*DATASET*.
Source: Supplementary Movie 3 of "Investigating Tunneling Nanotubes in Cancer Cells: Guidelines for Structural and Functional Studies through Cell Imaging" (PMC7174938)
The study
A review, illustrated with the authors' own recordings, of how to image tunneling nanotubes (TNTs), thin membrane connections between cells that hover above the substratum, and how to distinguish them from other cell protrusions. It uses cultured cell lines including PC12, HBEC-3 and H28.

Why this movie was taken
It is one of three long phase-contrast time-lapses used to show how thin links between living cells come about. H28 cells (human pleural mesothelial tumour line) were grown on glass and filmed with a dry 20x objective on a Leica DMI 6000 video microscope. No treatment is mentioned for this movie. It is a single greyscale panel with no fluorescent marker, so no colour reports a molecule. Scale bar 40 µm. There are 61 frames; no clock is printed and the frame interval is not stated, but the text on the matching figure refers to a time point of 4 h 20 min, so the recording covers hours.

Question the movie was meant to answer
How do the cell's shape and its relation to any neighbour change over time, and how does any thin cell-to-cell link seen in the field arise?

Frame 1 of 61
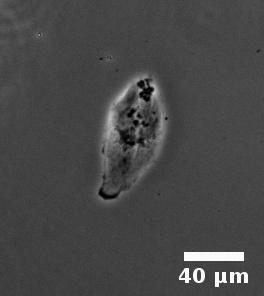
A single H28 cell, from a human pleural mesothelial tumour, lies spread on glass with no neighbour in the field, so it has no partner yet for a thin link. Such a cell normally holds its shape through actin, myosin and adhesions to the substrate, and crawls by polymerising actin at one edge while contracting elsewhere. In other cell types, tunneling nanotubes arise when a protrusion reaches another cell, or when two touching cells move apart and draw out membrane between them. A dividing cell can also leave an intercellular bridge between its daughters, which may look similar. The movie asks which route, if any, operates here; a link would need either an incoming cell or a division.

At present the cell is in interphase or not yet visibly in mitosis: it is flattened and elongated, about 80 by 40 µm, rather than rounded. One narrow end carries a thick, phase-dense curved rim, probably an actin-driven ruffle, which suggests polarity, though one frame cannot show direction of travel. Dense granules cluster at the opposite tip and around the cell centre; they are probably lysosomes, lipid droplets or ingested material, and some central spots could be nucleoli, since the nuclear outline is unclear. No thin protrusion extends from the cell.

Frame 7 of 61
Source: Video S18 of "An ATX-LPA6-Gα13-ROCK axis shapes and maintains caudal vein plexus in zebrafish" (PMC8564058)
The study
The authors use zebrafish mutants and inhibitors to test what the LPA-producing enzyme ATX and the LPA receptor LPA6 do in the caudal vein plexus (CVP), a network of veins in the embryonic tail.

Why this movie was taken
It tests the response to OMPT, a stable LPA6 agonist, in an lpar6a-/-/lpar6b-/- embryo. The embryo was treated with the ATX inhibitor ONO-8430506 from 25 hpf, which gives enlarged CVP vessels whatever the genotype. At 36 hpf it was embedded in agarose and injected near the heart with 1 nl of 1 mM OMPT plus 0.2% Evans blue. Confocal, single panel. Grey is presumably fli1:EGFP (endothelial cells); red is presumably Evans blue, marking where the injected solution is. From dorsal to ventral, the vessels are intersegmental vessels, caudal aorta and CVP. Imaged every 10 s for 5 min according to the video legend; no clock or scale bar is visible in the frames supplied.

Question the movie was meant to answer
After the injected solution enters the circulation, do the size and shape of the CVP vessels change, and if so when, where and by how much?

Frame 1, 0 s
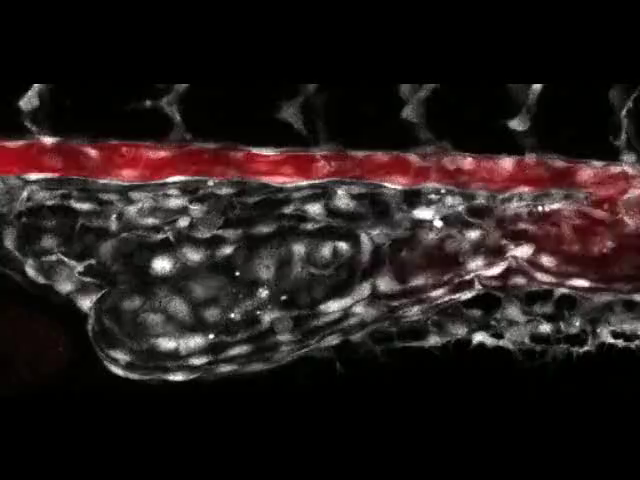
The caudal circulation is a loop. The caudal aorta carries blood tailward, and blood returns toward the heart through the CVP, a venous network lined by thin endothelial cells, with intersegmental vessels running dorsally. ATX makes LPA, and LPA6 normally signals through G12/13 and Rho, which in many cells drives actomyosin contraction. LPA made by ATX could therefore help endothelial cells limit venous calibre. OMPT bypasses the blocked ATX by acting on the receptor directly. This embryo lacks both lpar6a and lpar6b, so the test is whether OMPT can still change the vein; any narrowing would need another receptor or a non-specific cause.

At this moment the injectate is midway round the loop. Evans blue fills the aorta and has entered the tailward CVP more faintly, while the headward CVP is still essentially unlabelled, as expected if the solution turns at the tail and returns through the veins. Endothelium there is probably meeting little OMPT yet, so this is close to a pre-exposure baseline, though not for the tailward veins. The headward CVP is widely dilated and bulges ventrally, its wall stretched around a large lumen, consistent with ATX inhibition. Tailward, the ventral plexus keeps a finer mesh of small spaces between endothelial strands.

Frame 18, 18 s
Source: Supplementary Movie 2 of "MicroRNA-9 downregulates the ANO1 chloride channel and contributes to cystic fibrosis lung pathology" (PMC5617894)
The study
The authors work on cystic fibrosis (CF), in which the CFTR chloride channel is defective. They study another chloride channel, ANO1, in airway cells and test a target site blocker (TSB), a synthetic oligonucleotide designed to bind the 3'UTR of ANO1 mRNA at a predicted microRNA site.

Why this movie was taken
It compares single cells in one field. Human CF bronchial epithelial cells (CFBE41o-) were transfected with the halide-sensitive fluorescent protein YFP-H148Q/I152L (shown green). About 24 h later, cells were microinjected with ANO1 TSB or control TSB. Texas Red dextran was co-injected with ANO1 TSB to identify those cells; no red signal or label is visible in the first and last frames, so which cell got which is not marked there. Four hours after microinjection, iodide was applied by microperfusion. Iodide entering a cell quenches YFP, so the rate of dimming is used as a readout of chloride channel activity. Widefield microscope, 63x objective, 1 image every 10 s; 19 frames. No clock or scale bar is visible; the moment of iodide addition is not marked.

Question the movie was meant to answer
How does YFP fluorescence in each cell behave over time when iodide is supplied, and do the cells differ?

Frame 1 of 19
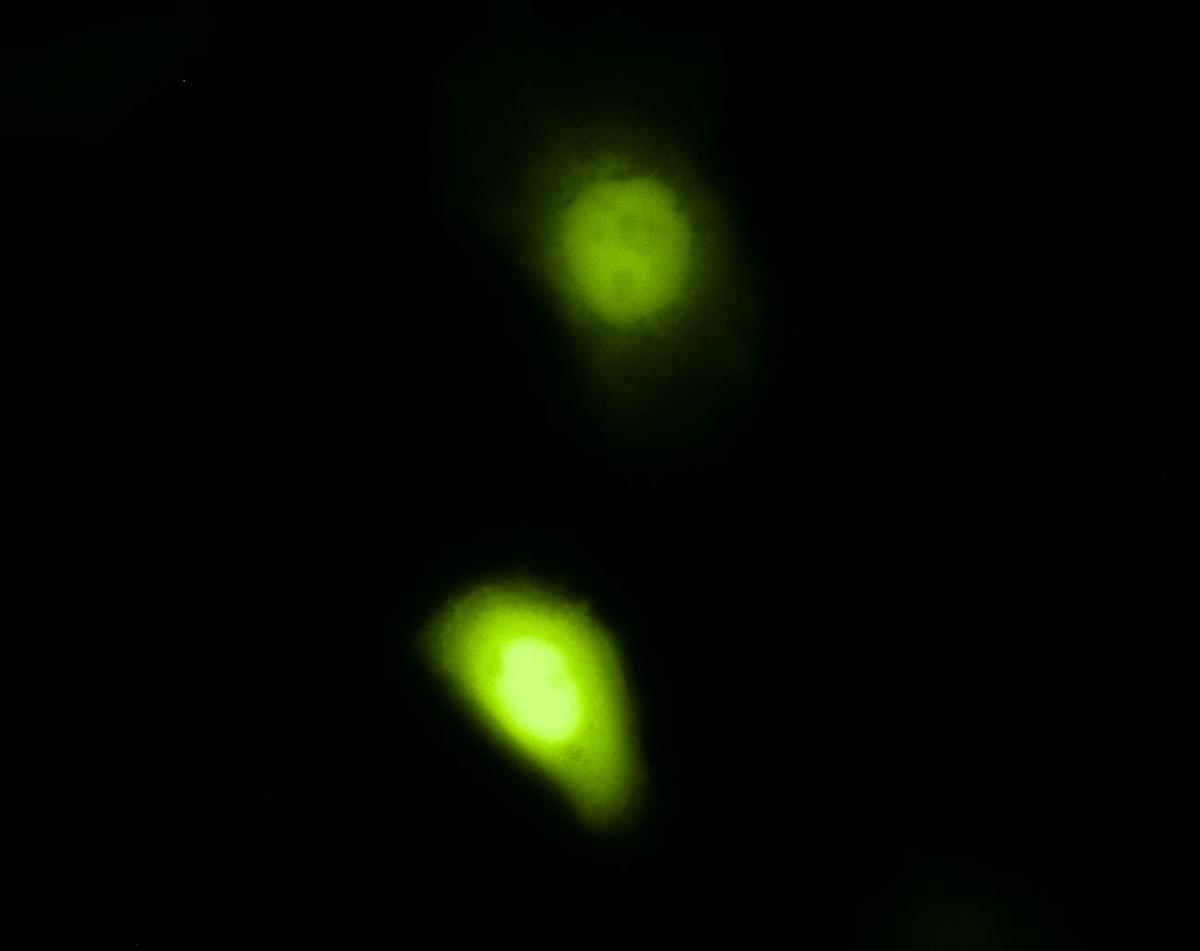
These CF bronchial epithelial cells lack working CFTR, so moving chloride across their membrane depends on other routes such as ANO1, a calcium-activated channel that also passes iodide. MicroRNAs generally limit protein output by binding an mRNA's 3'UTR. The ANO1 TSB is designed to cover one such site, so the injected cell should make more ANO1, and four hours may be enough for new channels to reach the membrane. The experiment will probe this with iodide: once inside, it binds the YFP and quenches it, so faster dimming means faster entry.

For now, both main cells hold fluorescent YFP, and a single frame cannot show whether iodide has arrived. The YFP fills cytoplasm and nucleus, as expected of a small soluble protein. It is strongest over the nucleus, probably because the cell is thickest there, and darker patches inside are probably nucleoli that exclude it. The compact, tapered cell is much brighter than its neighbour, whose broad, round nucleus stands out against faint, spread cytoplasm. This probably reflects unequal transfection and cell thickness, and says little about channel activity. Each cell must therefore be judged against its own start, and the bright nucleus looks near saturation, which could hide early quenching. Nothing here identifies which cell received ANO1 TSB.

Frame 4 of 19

*WHAT NEEDS TO BE DONE*.
Leave the pictures out and return the rest of the listing exactly.

*SOLUTION TO THIS PROBLEM*.
Source: Supplementary Movie 3 of "Investigating Tunneling Nanotubes in Cancer Cells: Guidelines for Structural and Functional Studies through Cell Imaging" (PMC7174938)
The study
A review, illustrated with the authors' own recordings, of how to image tunneling nanotubes (TNTs), thin membrane connections between cells that hover above the substratum, and how to distinguish them from other cell protrusions. It uses cultured cell lines including PC12, HBEC-3 and H28.

Why this movie was taken
It is one of three long phase-contrast time-lapses used to show how thin links between living cells come about. H28 cells (human pleural mesothelial tumour line) were grown on glass and filmed with a dry 20x objective on a Leica DMI 6000 video microscope. No treatment is mentioned for this movie. It is a single greyscale panel with no fluorescent marker, so no colour reports a molecule. Scale bar 40 µm. There are 61 frames; no clock is printed and the frame interval is not stated, but the text on the matching figure refers to a time point of 4 h 20 min, so the recording covers hours.

Question the movie was meant to answer
How do the cell's shape and its relation to any neighbour change over time, and how does any thin cell-to-cell link seen in the field arise?

Frame 1 of 61
A single H28 cell, from a human pleural mesothelial tumour, lies spread on glass with no neighbour in the field, so it has no partner yet for a thin link. Such a cell normally holds its shape through actin, myosin and adhesions to the substrate, and crawls by polymerising actin at one edge while contracting elsewhere. In other cell types, tunneling nanotubes arise when a protrusion reaches another cell, or when two touching cells move apart and draw out membrane between them. A dividing cell can also leave an intercellular bridge between its daughters, which may look similar. The movie asks which route, if any, operates here; a link would need either an incoming cell or a division.

At present the cell is in interphase or not yet visibly in mitosis: it is flattened and elongated, about 80 by 40 µm, rather than rounded. One narrow end carries a thick, phase-dense curved rim, probably an actin-driven ruffle, which suggests polarity, though one frame cannot show direction of travel. Dense granules cluster at the opposite tip and around the cell centre; they are probably lysosomes, lipid droplets or ingested material, and some central spots could be nucleoli, since the nuclear outline is unclear. No thin protrusion extends from the cell.

Frame 7 of 61
Source: Video S18 of "An ATX-LPA6-Gα13-ROCK axis shapes and maintains caudal vein plexus in zebrafish" (PMC8564058)
The study
The authors use zebrafish mutants and inhibitors to test what the LPA-producing enzyme ATX and the LPA receptor LPA6 do in the caudal vein plexus (CVP), a network of veins in the embryonic tail.

Why this movie was taken
It tests the response to OMPT, a stable LPA6 agonist, in an lpar6a-/-/lpar6b-/- embryo. The embryo was treated with the ATX inhibitor ONO-8430506 from 25 hpf, which gives enlarged CVP vessels whatever the genotype. At 36 hpf it was embedded in agarose and injected near the heart with 1 nl of 1 mM OMPT plus 0.2% Evans blue. Confocal, single panel. Grey is presumably fli1:EGFP (endothelial cells); red is presumably Evans blue, marking where the injected solution is. From dorsal to ventral, the vessels are intersegmental vessels, caudal aorta and CVP. Imaged every 10 s for 5 min according to the video legend; no clock or scale bar is visible in the frames supplied.

Question the movie was meant to answer
After the injected solution enters the circulation, do the size and shape of the CVP vessels change, and if so when, where and by how much?

Frame 1, 0 s
The caudal circulation is a loop. The caudal aorta carries blood tailward, and blood returns toward the heart through the CVP, a venous network lined by thin endothelial cells, with intersegmental vessels running dorsally. ATX makes LPA, and LPA6 normally signals through G12/13 and Rho, which in many cells drives actomyosin contraction. LPA made by ATX could therefore help endothelial cells limit venous calibre. OMPT bypasses the blocked ATX by acting on the receptor directly. This embryo lacks both lpar6a and lpar6b, so the test is whether OMPT can still change the vein; any narrowing would need another receptor or a non-specific cause.

At this moment the injectate is midway round the loop. Evans blue fills the aorta and has entered the tailward CVP more faintly, while the headward CVP is still essentially unlabelled, as expected if the solution turns at the tail and returns through the veins. Endothelium there is probably meeting little OMPT yet, so this is close to a pre-exposure baseline, though not for the tailward veins. The headward CVP is widely dilated and bulges ventrally, its wall stretched around a large lumen, consistent with ATX inhibition. Tailward, the ventral plexus keeps a finer mesh of small spaces between endothelial strands.

Frame 18, 18 s
Source: Supplementary Movie 2 of "MicroRNA-9 downregulates the ANO1 chloride channel and contributes to cystic fibrosis lung pathology" (PMC5617894)
The study
The authors work on cystic fibrosis (CF), in which the CFTR chloride channel is defective. They study another chloride channel, ANO1, in airway cells and test a target site blocker (TSB), a synthetic oligonucleotide designed to bind the 3'UTR of ANO1 mRNA at a predicted microRNA site.

Why this movie was taken
It compares single cells in one field. Human CF bronchial epithelial cells (CFBE41o-) were transfected with the halide-sensitive fluorescent protein YFP-H148Q/I152L (shown green). About 24 h later, cells were microinjected with ANO1 TSB or control TSB. Texas Red dextran was co-injected with ANO1 TSB to identify those cells; no red signal or label is visible in the first and last frames, so which cell got which is not marked there. Four hours after microinjection, iodide was applied by microperfusion. Iodide entering a cell quenches YFP, so the rate of dimming is used as a readout of chloride channel activity. Widefield microscope, 63x objective, 1 image every 10 s; 19 frames. No clock or scale bar is visible; the moment of iodide addition is not marked.

Question the movie was meant to answer
How does YFP fluorescence in each cell behave over time when iodide is supplied, and do the cells differ?

Frame 1 of 19
These CF bronchial epithelial cells lack working CFTR, so moving chloride across their membrane depends on other routes such as ANO1, a calcium-activated channel that also passes iodide. MicroRNAs generally limit protein output by binding an mRNA's 3'UTR. The ANO1 TSB is designed to cover one such site, so the injected cell should make more ANO1, and four hours may be enough for new channels to reach the membrane. The experiment will probe this with iodide: once inside, it binds the YFP and quenches it, so faster dimming means faster entry.

For now, both main cells hold fluorescent YFP, and a single frame cannot show whether iodide has arrived. The YFP fills cytoplasm and nucleus, as expected of a small soluble protein. It is strongest over the nucleus, probably because the cell is thickest there, and darker patches inside are probably nucleoli that exclude it. The compact, tapered cell is much brighter than its neighbour, whose broad, round nucleus stands out against faint, spread cytoplasm. This probably reflects unequal transfection and cell thickness, and says little about channel activity. Each cell must therefore be judged against its own start, and the bright nucleus looks near saturation, which could hide early quenching. Nothing here identifies which cell received ANO1 TSB.

Frame 4 of 19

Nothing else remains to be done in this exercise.